• SUPPLIED DATA:

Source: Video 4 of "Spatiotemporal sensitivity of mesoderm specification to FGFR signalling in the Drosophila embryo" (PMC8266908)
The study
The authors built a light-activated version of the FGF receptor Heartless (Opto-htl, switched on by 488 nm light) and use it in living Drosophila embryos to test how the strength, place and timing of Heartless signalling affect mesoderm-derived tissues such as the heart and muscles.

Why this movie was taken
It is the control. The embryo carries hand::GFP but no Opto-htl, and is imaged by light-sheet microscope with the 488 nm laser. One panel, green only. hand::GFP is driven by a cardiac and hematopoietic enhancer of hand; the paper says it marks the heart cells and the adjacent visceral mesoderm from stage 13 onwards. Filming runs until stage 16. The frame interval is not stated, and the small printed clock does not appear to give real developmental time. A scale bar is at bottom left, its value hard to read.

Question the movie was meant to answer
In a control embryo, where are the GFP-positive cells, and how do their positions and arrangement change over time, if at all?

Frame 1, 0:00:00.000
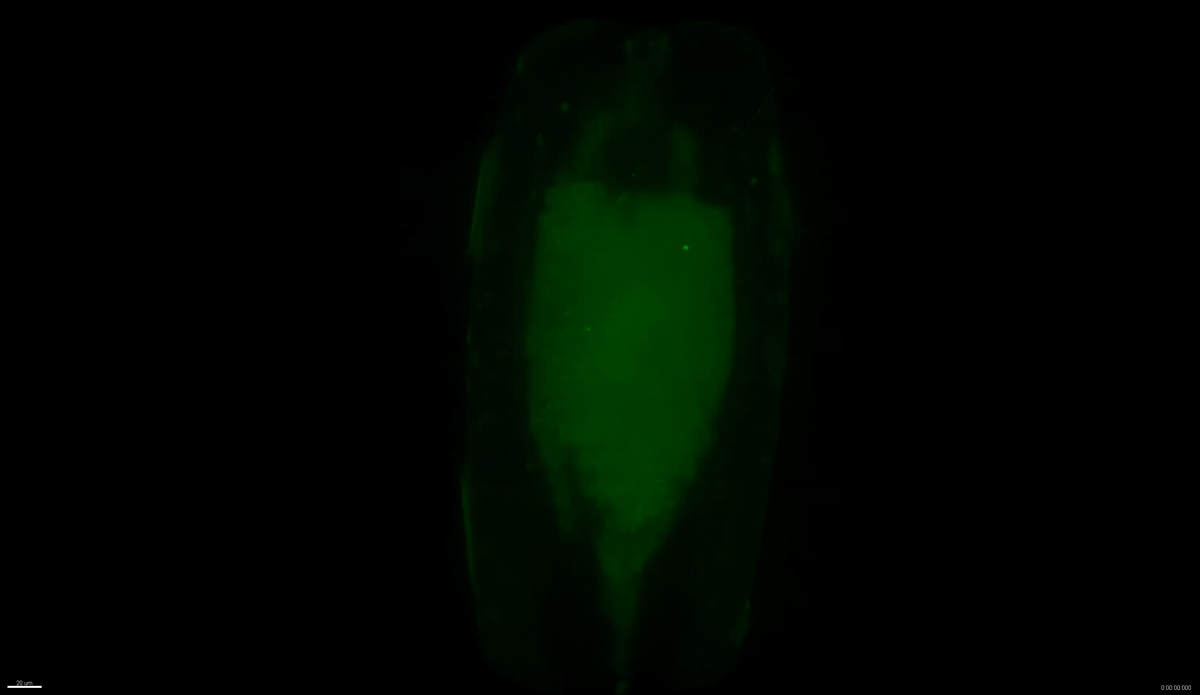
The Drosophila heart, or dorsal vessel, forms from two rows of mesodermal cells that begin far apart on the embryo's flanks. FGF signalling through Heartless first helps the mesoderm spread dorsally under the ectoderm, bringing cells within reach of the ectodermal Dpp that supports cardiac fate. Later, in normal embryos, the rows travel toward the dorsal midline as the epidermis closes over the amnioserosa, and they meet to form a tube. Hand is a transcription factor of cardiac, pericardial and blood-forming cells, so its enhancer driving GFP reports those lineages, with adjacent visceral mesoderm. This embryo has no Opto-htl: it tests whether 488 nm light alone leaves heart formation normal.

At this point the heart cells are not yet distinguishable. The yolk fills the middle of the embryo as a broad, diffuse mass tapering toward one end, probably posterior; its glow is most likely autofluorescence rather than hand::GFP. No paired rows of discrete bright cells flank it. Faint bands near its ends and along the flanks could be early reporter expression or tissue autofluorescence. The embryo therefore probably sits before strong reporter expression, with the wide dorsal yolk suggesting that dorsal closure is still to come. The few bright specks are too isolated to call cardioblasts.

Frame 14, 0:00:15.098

• TASK DETAILS: Copy each line of the records above exactly as written. Do not carry over any picture.

• RESULT OF THE TASK:
Source: Video 4 of "Spatiotemporal sensitivity of mesoderm specification to FGFR signalling in the Drosophila embryo" (PMC8266908)
The study
The authors built a light-activated version of the FGF receptor Heartless (Opto-htl, switched on by 488 nm light) and use it in living Drosophila embryos to test how the strength, place and timing of Heartless signalling affect mesoderm-derived tissues such as the heart and muscles.

Why this movie was taken
It is the control. The embryo carries hand::GFP but no Opto-htl, and is imaged by light-sheet microscope with the 488 nm laser. One panel, green only. hand::GFP is driven by a cardiac and hematopoietic enhancer of hand; the paper says it marks the heart cells and the adjacent visceral mesoderm from stage 13 onwards. Filming runs until stage 16. The frame interval is not stated, and the small printed clock does not appear to give real developmental time. A scale bar is at bottom left, its value hard to read.

Question the movie was meant to answer
In a control embryo, where are the GFP-positive cells, and how do their positions and arrangement change over time, if at all?

Frame 1, 0:00:00.000
The Drosophila heart, or dorsal vessel, forms from two rows of mesodermal cells that begin far apart on the embryo's flanks. FGF signalling through Heartless first helps the mesoderm spread dorsally under the ectoderm, bringing cells within reach of the ectodermal Dpp that supports cardiac fate. Later, in normal embryos, the rows travel toward the dorsal midline as the epidermis closes over the amnioserosa, and they meet to form a tube. Hand is a transcription factor of cardiac, pericardial and blood-forming cells, so its enhancer driving GFP reports those lineages, with adjacent visceral mesoderm. This embryo has no Opto-htl: it tests whether 488 nm light alone leaves heart formation normal.

At this point the heart cells are not yet distinguishable. The yolk fills the middle of the embryo as a broad, diffuse mass tapering toward one end, probably posterior; its glow is most likely autofluorescence rather than hand::GFP. No paired rows of discrete bright cells flank it. Faint bands near its ends and along the flanks could be early reporter expression or tissue autofluorescence. The embryo therefore probably sits before strong reporter expression, with the wide dorsal yolk suggesting that dorsal closure is still to come. The few bright specks are too isolated to call cardioblasts.

Frame 14, 0:00:15.098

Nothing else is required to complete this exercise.